Comment 4 Gyuyoung Kim 2014-11-13 22:16:09 PST
(In reply to comment #3)
> I remember that we have not the same, but a similar problem long long
> ago in the QtWebKit era with leaking semaphores and shared memory.
> It wasn't related to apache, but buggy IPC implementation.
> 
> Until the proper fix, we had a magic script to clean up 
> trashes regularly with a cron job:
> ipcs -m| awk '{ print $2 }'|xargs ipcrm shm >/dev/null
> ipcs -s| awk '{ print $2 }'|xargs ipcrm sem >/dev/null
> 
> I'm not sure if it is too safe, but it worked, I can't
> remember if it removed a neccessary thing ever.

Ossy, I increased shared memory on EFL buildbot yesterday. In /etc/sysctl.conf file, I set "kernel.shmmax" with "4294967296" (4GB).

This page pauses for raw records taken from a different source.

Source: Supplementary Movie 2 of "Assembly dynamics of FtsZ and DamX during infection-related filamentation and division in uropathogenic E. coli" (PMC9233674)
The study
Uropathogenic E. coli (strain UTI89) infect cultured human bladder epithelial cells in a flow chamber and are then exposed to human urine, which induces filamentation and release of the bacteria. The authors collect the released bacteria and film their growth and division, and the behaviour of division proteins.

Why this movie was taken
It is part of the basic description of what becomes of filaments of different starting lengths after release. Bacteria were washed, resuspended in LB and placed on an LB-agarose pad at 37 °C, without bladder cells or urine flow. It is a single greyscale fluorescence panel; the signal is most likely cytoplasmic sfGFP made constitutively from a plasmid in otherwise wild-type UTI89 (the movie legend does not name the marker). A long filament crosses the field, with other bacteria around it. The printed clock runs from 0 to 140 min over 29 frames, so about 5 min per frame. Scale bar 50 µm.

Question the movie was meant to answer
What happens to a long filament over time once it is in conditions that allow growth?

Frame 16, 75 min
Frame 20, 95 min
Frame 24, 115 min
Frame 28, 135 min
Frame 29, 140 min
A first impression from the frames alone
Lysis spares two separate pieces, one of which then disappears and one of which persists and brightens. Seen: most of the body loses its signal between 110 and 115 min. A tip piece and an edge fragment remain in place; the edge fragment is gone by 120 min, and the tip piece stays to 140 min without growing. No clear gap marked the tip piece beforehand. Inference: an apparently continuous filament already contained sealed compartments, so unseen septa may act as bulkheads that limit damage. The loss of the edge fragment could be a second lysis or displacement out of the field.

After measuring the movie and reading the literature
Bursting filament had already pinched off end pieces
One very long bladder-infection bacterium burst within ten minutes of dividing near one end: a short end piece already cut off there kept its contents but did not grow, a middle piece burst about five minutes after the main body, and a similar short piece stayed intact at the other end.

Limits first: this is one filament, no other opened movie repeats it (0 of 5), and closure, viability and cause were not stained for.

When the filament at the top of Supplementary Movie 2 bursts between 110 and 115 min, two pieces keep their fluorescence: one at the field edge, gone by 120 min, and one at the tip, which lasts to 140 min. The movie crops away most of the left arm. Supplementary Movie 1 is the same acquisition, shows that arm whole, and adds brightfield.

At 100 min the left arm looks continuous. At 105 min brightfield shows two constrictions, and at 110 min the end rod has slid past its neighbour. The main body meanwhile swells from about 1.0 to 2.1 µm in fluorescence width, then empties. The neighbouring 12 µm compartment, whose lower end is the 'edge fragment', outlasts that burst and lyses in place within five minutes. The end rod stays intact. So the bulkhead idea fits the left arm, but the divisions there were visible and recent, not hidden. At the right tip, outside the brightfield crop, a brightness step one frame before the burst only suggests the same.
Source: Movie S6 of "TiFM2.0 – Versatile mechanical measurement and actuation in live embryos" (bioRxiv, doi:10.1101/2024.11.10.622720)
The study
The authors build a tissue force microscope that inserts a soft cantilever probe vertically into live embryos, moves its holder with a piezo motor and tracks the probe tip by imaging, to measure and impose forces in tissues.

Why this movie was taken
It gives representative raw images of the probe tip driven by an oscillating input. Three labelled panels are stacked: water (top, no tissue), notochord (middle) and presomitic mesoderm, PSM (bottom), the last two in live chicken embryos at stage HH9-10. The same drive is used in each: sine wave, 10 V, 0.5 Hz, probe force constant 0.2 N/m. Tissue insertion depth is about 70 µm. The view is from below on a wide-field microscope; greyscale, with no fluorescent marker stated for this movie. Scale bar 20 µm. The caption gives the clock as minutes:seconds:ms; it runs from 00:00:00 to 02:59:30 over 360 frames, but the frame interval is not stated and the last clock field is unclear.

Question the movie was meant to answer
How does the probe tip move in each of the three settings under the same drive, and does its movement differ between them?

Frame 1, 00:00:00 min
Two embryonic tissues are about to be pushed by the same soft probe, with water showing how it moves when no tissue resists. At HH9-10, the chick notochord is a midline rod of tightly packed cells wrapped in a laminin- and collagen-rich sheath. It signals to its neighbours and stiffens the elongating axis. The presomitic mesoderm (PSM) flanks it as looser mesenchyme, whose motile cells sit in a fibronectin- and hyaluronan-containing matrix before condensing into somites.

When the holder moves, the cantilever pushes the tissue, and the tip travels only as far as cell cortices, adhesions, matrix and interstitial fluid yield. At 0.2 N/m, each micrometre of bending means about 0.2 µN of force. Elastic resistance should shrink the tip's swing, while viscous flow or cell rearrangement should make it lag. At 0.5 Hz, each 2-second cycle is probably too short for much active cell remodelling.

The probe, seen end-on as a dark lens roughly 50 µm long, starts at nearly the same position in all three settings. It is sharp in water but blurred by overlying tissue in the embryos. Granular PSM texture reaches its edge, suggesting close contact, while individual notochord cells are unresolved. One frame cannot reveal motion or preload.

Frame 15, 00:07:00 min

So now layout test on EFL buildbot looks fine until now. Let's see that this fix can solve this issue.
Comment 5 Gyuyoung Kim 2014-12-09 07:07:54 PST
(In reply to comment #3)
> I remember that we have not the same, but a similar problem long long
> ago in the QtWebKit era with leaking semaphores and shared memory.
> It wasn't related to apache, but buggy IPC implementation.
> 
> Until the proper fix, we had a magic script to clean up 
> trashes regularly with a cron job:
> ipcs -m| awk '{ print $2 }'|xargs ipcrm shm >/dev/null
> ipcs -s| awk '{ print $2 }'|xargs ipcrm sem >/dev/null

Ossy, I set up a crontab using above commands for now. Thanks.
Comment 6 Gyuyoung Kim 2014-12-11 17:03:46 PST
(In reply to comment #5)
> (In reply to comment #3)
> > I remember that we have not the same, but a similar problem long long
> > ago in the QtWebKit era with leaking semaphores and shared memory.
> > It wasn't related to apache, but buggy IPC implementation.
> > 
> > Until the proper fix, we had a magic script to clean up 
> > trashes regularly with a cron job:
> > ipcs -m| awk '{ print $2 }'|xargs ipcrm shm >/dev/null
> > ipcs -s| awk '{ print $2 }'|xargs ipcrm sem >/dev/null
> 
> Ossy, I set up a crontab using above commands for now. Thanks.

This workaround fix seems to work well ! Thanks.